Adexchanger reports that Walmart’s revenue from selling advertising grew 30% to $2.7B in 2022, and shows no signs of slowing down. Last week I mentioned how ad-supported streaming looks like it will be the future of advertising. Well, retailer advertising is likely to be the OTHER future of advertising.
Effective targeting of ads is best done with user purchase data. If you know what someone has purchased in the past you will be much better at predicting what they will purchase in the future. Far better than knowing about their interests or hobbies. Facebook’s lookalike audiences were terrible when based on interests, but became uncanny when they layered in purchase data.
The second thing media companies selling advertising need is eyeballs.
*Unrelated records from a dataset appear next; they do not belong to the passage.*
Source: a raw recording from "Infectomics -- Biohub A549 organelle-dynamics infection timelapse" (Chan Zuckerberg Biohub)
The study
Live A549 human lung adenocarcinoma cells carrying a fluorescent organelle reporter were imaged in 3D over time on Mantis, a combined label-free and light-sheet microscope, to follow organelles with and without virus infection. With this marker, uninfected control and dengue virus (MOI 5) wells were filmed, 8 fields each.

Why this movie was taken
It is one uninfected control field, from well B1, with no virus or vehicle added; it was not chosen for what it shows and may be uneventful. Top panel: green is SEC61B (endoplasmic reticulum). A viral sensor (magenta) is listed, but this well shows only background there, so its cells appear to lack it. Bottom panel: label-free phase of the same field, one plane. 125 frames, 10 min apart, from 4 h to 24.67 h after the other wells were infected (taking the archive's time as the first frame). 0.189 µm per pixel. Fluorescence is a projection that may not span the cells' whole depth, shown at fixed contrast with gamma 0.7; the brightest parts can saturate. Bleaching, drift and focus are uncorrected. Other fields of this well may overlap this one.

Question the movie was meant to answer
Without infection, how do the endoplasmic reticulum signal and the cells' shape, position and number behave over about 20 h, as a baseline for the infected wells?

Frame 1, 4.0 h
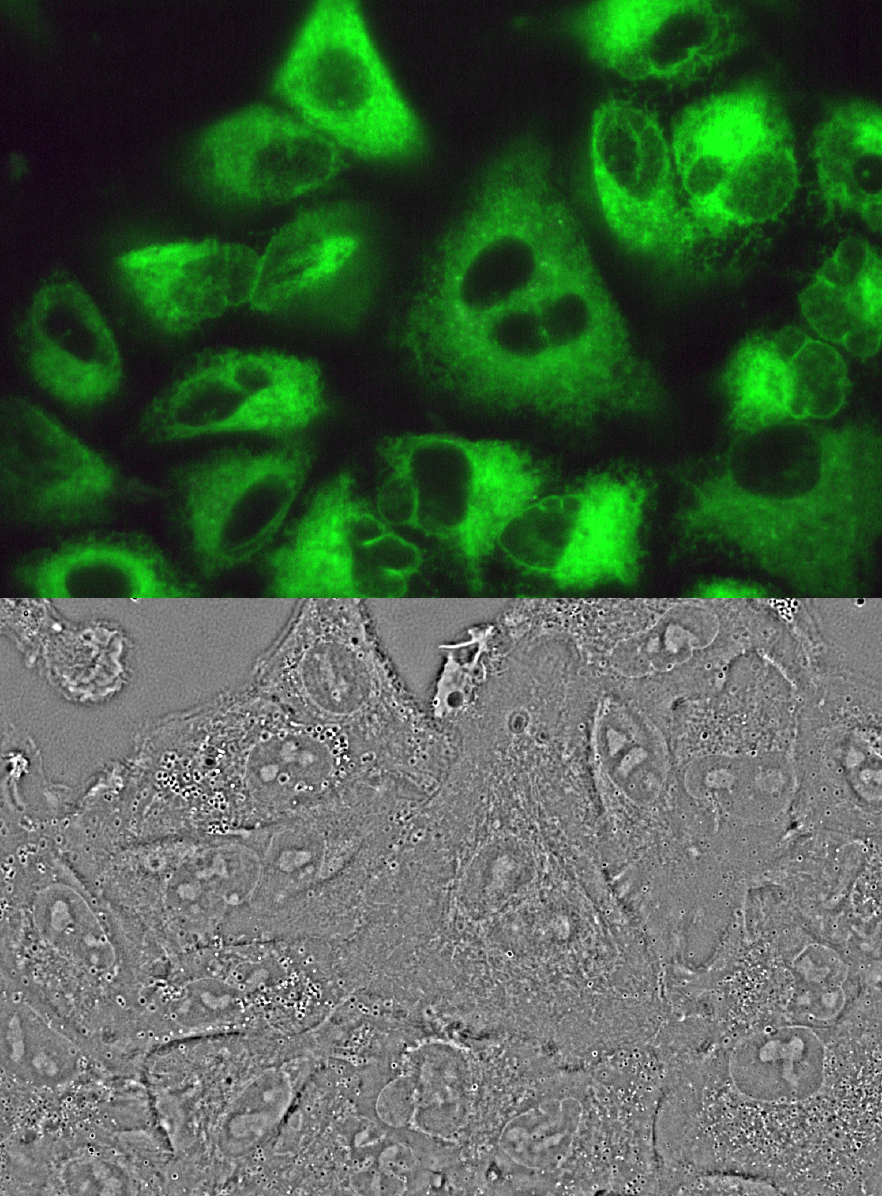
These are A549 lung carcinoma cells whose endoplasmic reticulum (ER) is marked by SEC61B, a membrane-anchored subunit of the channel that feeds new proteins into the ER. The ER is one continuous membrane: the nuclear envelope joins stacked sheets near the nucleus and a tubule network that motors and microtubules keep remodelling toward the cell edge. Dengue virus is known to build its replication sites from this membrane, so these uninfected cells will show how much ER change and cell movement, division or loss occurs without virus.

At the start the cells form a nearly continuous, flattened layer bordering open substrate. Their ER looks intact, with thin envelope rims, dense reporter often massed on one side of the nucleus, and lacy tubules at the margins; thin lamellae barely register although phase shows them spreading further. Signal differs greatly between cells, probably through both reporter level and thickness. Nucleoli are distinct, and no cell is clearly in mitosis. Several nuclei are lobed, folded or multiple: the large central cell has three nuclear profiles, possibly from failed division or one lobed nucleus, so abnormal nuclei belong to the baseline. Some cells hold clustered refractile granules, perhaps lipid droplets or lamellar bodies. One rough, rounded cell at the open edge, with almost no reporter, may be dying or poorly attached.

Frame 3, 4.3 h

Retailers have both of these things.
Amazon is now the third largest digital advertiser. Large retailers, who tend to have very small margins, have realized that they have been leaving money on the table by not doing this. Meanwhile manufacturers who sell through the retailers are ready to spend if they can show that an additional dollar in advertising leads to more than an additional dollar in gross profit.
In the 1990s we had this type of spend as well. We called it “retail business development”. Mostly those dollars were wasted, and mostly just a tool for getting retailers to do the things CPG firms really cared about (like proper shelving). But just as digital killed newspaper classifieds, and replaced it with something far more effective, “customer development funds” are going to fully disappear and be replaced with programatic retailer search ads.
Keep it simple,
Edward
I thought you were going to dive into the effectiveness of this spend to drive online ROI. Amazon has amazing scale, ad units drive ROI but lately the intense war of competition has made it harder. Not sure I know of many brands that are finding online ROI at Walmart or the other retailers once you leave Amazon. Specifically speaking to online only ROI not blended across the in-store sales.